Deutsche Asset Management, which has a 14 per cent blocking stake in the upmarket retailer, said the 250p-a-share offer undervalued the company. "We should be looking at a price well above 300p a share," the fund manager said.

Invesco Perpetual and Henderson Global Investors also voiced opposition to the buyout, which has been put forward by Dickson Poon, a Hong Kong businessman who owns 50.1 per cent of the shares.

Harvey Nichols shares fell 25p to 201.5p on fears the deal would fail. Mr Poon's buyout vehicle Broadgain said it would not improve the terms of the offer but would consider reconfiguring it as a straight takeover rather than a "scheme of arrangement".

A scheme of arrangement needs the backing of 75 per cent of the independent shares. Deutsche Asset can therefore scupper the deal as its shareholding equates to 28 per cent of the minority.
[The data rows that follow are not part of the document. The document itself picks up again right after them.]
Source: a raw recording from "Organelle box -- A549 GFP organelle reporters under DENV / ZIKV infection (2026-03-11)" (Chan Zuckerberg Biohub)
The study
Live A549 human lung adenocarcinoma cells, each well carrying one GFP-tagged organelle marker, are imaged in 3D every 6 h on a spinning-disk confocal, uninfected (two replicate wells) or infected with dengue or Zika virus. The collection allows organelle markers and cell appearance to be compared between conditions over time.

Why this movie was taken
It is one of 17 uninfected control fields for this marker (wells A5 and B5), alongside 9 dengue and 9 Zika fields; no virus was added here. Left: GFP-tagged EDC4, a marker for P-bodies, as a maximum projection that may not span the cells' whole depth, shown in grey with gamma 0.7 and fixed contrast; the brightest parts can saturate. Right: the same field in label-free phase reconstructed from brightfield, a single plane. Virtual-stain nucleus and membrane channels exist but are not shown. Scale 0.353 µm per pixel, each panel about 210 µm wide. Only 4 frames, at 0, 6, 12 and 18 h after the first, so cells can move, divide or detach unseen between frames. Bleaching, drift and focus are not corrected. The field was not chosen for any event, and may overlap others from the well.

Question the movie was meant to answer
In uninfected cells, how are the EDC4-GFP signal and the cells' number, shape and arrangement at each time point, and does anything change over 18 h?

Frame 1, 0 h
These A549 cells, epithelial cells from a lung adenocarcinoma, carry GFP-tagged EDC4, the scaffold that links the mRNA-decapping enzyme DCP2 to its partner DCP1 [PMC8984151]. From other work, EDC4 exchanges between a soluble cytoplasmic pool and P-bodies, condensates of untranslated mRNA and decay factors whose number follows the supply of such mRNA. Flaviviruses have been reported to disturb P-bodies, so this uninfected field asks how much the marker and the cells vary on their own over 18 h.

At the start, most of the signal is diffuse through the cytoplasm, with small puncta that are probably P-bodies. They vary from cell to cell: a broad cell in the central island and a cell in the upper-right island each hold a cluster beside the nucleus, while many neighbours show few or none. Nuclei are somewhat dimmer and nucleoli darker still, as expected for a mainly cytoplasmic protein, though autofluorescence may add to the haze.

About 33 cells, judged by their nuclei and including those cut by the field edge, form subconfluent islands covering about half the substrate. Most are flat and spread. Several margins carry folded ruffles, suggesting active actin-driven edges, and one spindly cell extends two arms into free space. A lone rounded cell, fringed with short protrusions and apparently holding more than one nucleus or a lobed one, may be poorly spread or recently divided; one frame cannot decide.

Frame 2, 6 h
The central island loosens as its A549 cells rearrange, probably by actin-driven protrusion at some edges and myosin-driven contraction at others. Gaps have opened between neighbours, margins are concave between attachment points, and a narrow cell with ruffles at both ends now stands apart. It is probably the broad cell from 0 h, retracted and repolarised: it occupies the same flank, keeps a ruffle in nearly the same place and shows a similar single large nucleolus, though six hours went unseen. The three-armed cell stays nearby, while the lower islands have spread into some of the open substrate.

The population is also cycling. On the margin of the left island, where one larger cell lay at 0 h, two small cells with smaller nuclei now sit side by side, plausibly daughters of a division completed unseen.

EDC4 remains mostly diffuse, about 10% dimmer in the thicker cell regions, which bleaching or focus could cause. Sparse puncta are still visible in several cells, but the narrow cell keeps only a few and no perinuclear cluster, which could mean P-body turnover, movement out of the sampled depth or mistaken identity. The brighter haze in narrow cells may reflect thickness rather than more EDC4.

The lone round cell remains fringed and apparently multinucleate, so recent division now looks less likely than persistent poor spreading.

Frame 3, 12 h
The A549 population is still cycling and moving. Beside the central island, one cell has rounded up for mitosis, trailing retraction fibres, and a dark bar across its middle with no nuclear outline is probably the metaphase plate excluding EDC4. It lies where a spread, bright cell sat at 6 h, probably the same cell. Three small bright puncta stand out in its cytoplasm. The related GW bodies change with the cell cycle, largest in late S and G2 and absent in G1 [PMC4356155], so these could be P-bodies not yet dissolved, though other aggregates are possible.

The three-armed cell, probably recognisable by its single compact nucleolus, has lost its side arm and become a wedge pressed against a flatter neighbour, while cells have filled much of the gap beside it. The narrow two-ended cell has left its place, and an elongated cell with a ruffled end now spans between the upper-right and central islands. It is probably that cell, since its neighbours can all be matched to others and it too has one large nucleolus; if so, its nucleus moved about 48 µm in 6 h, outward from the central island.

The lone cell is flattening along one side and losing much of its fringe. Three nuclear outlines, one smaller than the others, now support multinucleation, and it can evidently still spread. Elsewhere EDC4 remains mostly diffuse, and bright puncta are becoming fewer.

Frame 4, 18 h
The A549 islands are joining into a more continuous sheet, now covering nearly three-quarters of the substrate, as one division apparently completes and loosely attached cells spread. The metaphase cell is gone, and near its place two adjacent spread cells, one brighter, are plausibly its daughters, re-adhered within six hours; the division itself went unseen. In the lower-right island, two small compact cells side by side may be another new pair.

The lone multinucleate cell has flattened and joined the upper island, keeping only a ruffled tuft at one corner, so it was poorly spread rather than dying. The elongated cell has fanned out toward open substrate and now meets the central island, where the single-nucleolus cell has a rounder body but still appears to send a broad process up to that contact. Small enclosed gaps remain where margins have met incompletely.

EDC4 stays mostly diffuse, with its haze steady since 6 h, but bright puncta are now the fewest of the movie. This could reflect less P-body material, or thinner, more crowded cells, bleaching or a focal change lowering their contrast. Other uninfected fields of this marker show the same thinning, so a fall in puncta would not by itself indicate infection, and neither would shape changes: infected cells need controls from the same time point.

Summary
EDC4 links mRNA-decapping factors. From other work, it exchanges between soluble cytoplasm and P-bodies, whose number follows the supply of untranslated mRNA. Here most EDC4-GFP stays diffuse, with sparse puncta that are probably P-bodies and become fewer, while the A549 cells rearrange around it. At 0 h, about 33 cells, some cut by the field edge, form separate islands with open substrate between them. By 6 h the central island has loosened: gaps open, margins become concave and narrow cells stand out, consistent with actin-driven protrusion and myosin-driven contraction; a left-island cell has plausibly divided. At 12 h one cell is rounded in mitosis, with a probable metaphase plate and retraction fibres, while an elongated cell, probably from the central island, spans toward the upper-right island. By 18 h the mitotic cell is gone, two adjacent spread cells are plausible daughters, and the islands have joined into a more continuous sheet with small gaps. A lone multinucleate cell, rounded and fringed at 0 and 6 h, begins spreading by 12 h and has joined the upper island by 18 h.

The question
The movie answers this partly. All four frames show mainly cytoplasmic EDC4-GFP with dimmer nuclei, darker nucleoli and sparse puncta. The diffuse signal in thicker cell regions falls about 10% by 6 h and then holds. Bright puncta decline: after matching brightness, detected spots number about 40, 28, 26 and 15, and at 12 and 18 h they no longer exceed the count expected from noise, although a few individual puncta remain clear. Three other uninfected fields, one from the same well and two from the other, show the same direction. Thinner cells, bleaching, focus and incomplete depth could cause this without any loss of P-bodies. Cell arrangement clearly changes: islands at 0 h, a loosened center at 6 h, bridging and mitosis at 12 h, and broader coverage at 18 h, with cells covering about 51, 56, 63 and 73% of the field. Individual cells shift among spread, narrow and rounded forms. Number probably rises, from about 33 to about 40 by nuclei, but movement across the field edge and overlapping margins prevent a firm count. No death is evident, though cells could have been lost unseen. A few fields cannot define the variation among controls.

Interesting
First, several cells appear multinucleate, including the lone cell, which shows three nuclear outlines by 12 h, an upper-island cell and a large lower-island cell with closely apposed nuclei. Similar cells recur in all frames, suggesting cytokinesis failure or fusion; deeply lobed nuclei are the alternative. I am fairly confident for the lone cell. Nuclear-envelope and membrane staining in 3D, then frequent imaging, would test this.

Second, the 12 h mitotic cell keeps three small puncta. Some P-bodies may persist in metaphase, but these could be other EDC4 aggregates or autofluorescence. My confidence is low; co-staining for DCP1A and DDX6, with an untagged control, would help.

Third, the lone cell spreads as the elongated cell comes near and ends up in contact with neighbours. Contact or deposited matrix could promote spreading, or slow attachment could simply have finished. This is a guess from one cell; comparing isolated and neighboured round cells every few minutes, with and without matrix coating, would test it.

But Mr Poon's advisers said Broadgain might switch to a straight takeover offer, which would enable it to apply to the Financial Services Authority to delist the company if it could secure 75 per cent of the total equity. This would leave dissenting institutions in limbo with a large minority stake in a private company. However the FSA said: "It's not an automatic delisting. The FSA has some discretion on this."
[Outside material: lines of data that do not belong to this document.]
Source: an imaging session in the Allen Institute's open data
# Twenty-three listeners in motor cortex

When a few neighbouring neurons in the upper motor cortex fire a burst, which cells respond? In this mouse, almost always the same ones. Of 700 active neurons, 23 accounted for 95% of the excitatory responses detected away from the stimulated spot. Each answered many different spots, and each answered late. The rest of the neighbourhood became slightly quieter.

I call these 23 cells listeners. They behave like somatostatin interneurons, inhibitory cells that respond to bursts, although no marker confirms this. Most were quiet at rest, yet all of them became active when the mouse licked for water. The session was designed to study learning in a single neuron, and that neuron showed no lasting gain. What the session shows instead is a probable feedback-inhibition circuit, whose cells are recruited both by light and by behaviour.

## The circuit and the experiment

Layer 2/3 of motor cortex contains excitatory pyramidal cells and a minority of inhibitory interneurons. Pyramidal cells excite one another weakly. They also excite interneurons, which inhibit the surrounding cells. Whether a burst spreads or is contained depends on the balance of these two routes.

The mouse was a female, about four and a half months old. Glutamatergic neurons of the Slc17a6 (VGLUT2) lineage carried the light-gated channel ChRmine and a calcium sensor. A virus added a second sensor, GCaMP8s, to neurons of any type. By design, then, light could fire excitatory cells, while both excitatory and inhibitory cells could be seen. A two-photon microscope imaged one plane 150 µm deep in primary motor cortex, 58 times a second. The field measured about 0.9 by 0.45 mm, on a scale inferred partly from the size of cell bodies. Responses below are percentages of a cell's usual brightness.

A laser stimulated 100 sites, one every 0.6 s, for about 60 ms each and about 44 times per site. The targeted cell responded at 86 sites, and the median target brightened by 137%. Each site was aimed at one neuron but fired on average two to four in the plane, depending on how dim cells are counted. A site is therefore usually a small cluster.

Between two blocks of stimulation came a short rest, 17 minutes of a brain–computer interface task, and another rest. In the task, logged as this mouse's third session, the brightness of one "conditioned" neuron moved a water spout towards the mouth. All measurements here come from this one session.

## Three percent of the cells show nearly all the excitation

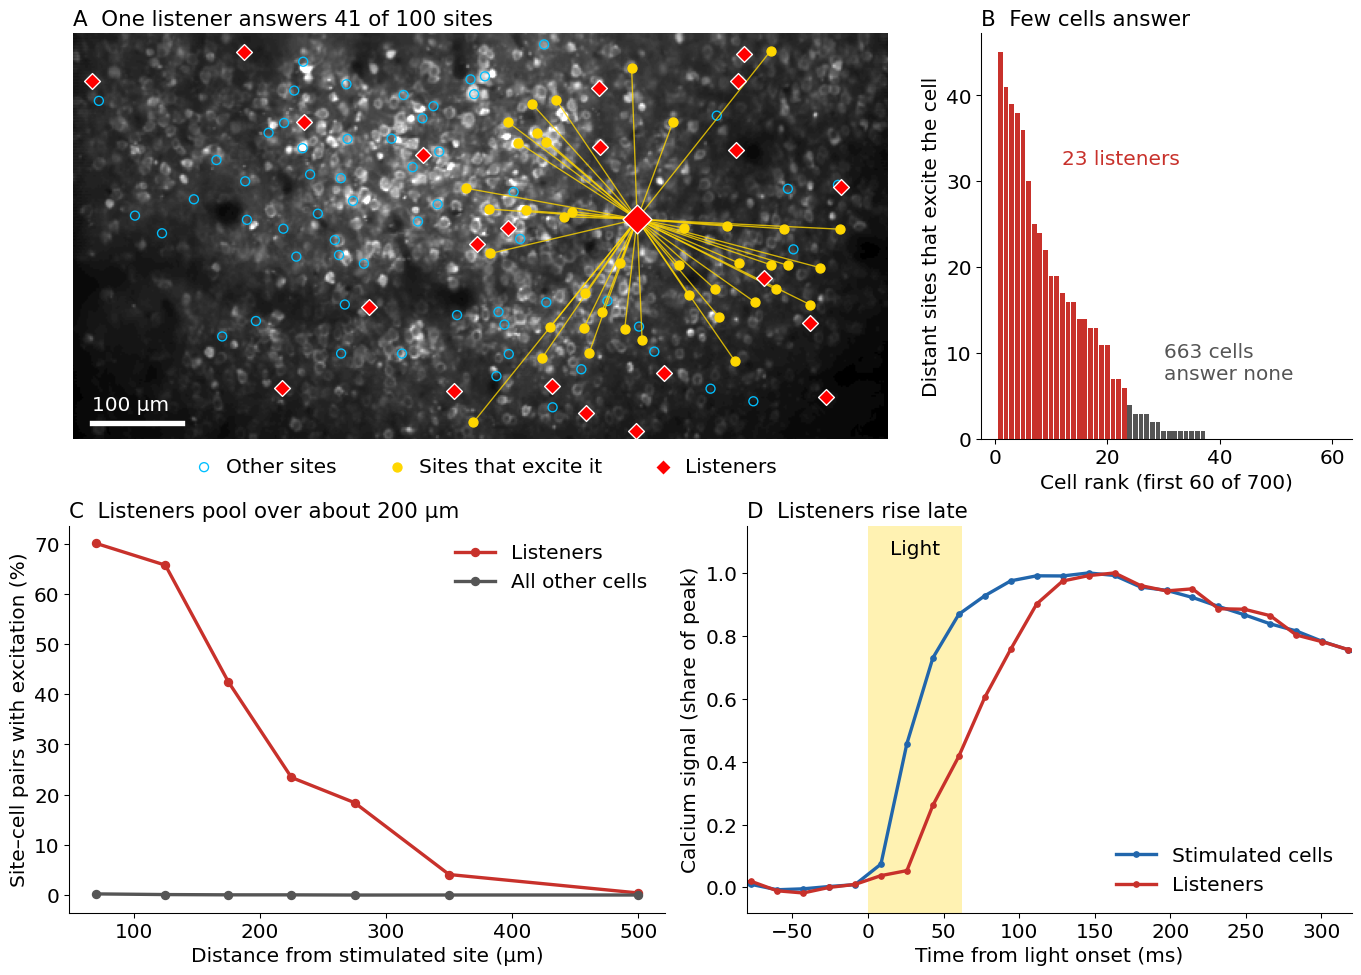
There were about 69,000 pairings of a site with a cell more than 40 µm away, beyond the beam's usual reach. Of these, 508 showed clear excitation, where shuffled trials gave fewer than ten. They were distributed very unevenly (panel B). Fully 663 cells answered no site. The 23 listeners, defined as cells answering at least five, accounted for 483 of the responses. The median listener answered 17 sites and the busiest answered 45.

A listener responded to 57% of the sites lying 40 to 200 µm from it. For all other cells the figure was 0.1%. The chance that a listener responded fell from 70% within 100 µm to 23% at 200–250 µm and 4% at 300–400 µm (panel C). Listeners were scattered across the field, and their territories overlapped. A typical site recruited four or five of them, and 89 sites recruited at least one.

These were substantial responses. The median was 35%, and a typical effective site produced a visible response on about half of its single pulses. Listeners were not simply the easiest cells to measure, since a response that large would have been detectable in 99% of the others. Nor were they a lucky selection. The first block alone picked out the same 23 cells, and they carried 94% of the responses in the second.

The likely explanation is dense convergence of local pyramidal cells onto one class of neuron that is easily brought to threshold. Pyramidal cells presumably excited one another too, but calcium imaging misses inputs that do not cause spikes.

## Listeners answer late, as somatostatin cells would

Directly stimulated cells reached half their peak 28 ms after the light came on. Listeners took 63 ms, and went on rising after the light had ended (panel D above). Small responses were not slow in general: weakly stimulated cells near the beam reached half their peak in 33 ms.

Stray light on a listener's own dendrites is an unlikely cause. In eleven cases the beam fell within 25 µm of a listener's cell body. Four gave no response, and the other seven were still late, at 73 ms.

Less expectedly, recruitment depended little on how many cells visibly fired. Listeners within 200 µm answered in 59% of cases when a site fired one clearly visible cell, and in 49% when it fired three or more. Counting dim cells as well gave only a weak upward trend. The summed response of the stimulated cells also predicted the listeners' response only weakly across sites (correlation 0.26), and hardly at all from pulse to pulse (0.05). One bursting neuron may be enough, or cells above and below the plane may have supplied much of the drive.

Other work suggests an identity. In living mouse somatosensory cortex, one pyramidal spike can fire a parvalbumin interneuron but has little effect on pyramidal or somatostatin cells (Jouhanneau and colleagues, 2018). Synapses onto somatostatin cells facilitate, growing stronger with each spike in a train. In slices, such trains produce inhibition through parvalbumin basket cells within about 6 ms, and through somatostatin Martinotti cells after about 100 ms (Obermayer and colleagues, 2018). A rare cell that pools many neighbours and fires late in a burst fits the second route. This remains an inference. Slower calcium handling in the listeners, or their carrying only the viral sensor, could account for some of their delay.

## The rest of the neighbourhood is suppressed

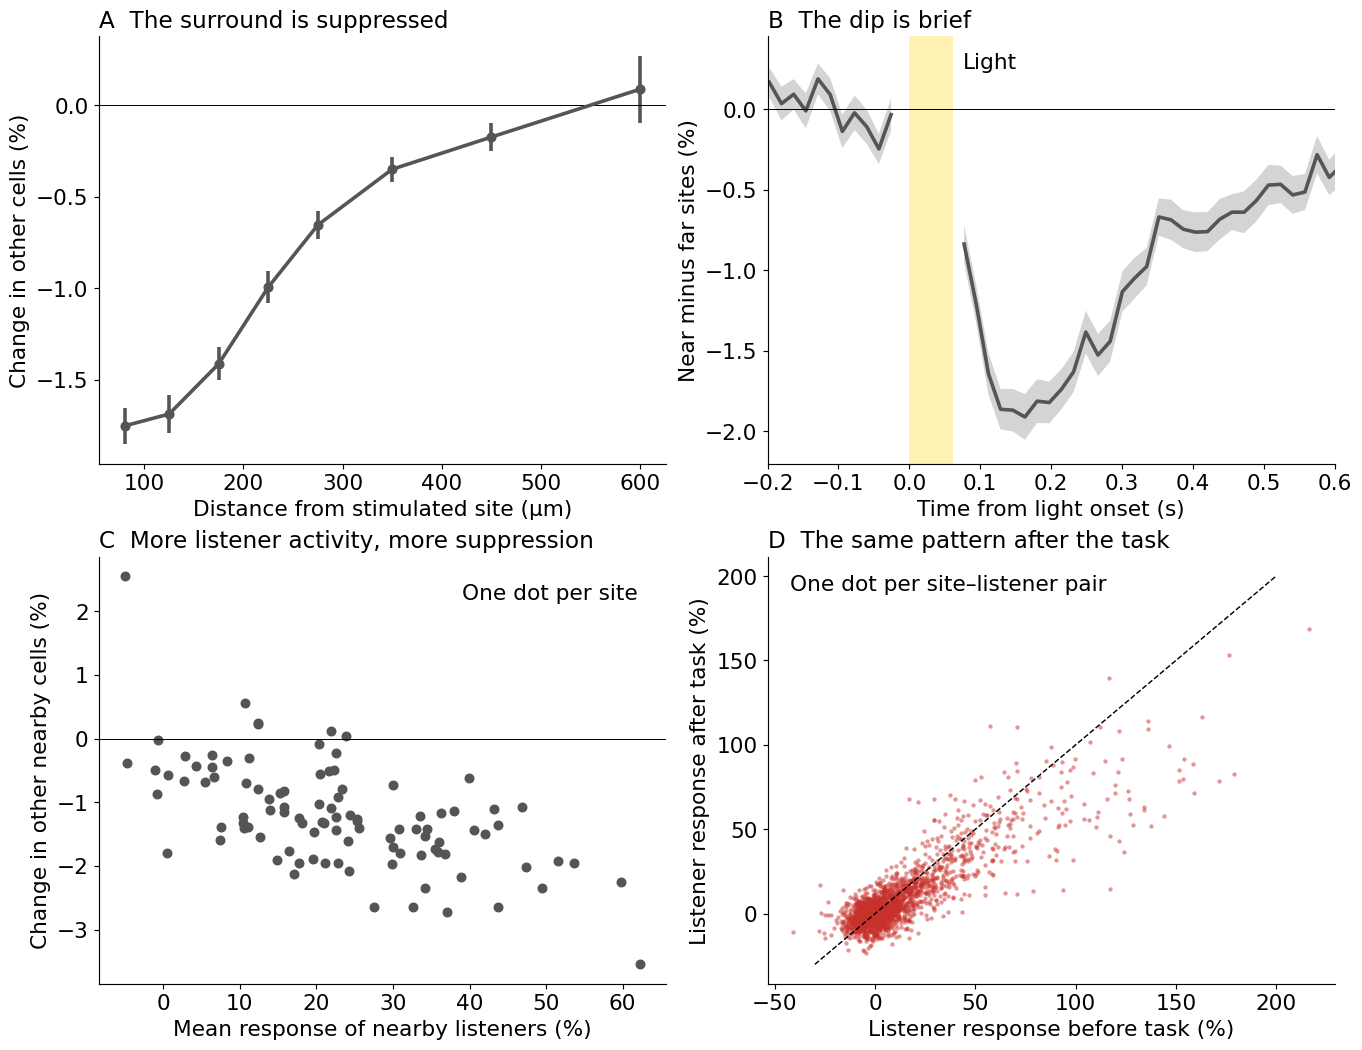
For the other 677 cells, a nearby burst meant less activity. They were on average 1.4% dimmer after stimulation 60–200 µm away than after stimulation beyond 300 µm. The difference was negative in about four cells out of five. It was individually reliable in 20% of cells, against 1% with a reliable change the other way.

Suppression faded over much the same distance as listener recruitment (panel A). It was deepest about 150 ms after light onset, when the listeners' signal peaked, and had mostly gone by the next pulse at 600 ms (panel B).

The dip behaves like lost spikes. It was 2.5% in the quarter of cells most active at rest, 0.8% in the least active quarter, and only 0.1% in patches of tissue with no activity of their own. It was the same with or without correction for background glow.

Sites that drove listeners harder also suppressed their surroundings more (correlation −0.57; panel C). The relation survived allowance for each site's position and the strength of its direct response (−0.45). Listener responses before the task also predicted suppression after it (−0.47), so shared noise does not explain the link.

Suppressive surrounds around stimulated neurons are known from auditory and parietal cortex (Khoury and colleagues, 2025). Here a likely intermediary is visible cell by cell: a cluster fires, four or five listeners in the plane follow, and the neighbourhood dims. The listeners were not themselves manipulated, however. Parvalbumin cells, whose single spikes are hard to image, could be recruited alongside them and supply part of the inhibition.

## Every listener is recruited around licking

Colin Hughes, at Henderson, said he was prepared to stand up to Mr Poon. "Come on then," he said. "Let's have a debate. I'm not spoiling for a fight but this offer is not fair value, full stop."

Institutions expressed concerns that Mr Poon might pursue various "nuclear" options such as dismissing the non-executives or allowing operating costs to escalate.

Harvey Nichols announced half-year results showing an 19 per cent fall in profits to £5.6m, with like-for-like sales down 0.8 per cent on last year. The current trading statement was more positive, with underlying sales in the four weeks since 28 September up by 5.3 per cent. Analysts reckoned like-for-like sales at the flagship store in London's Knightsbridge were up by 3 to 4 per cent, though the company said trading at its top store was "difficult and volatile".

Mr Hughes at Henderson, which owns 1 per cent of the shares, said Mr Poon's offer was "backward looking" as it ignored the new store in Edinburgh and a planned new outlet in Manchester.

Deutsche Asset Management added that models based on cash flow return on investment could give a theoretical value of 350p a share, it said.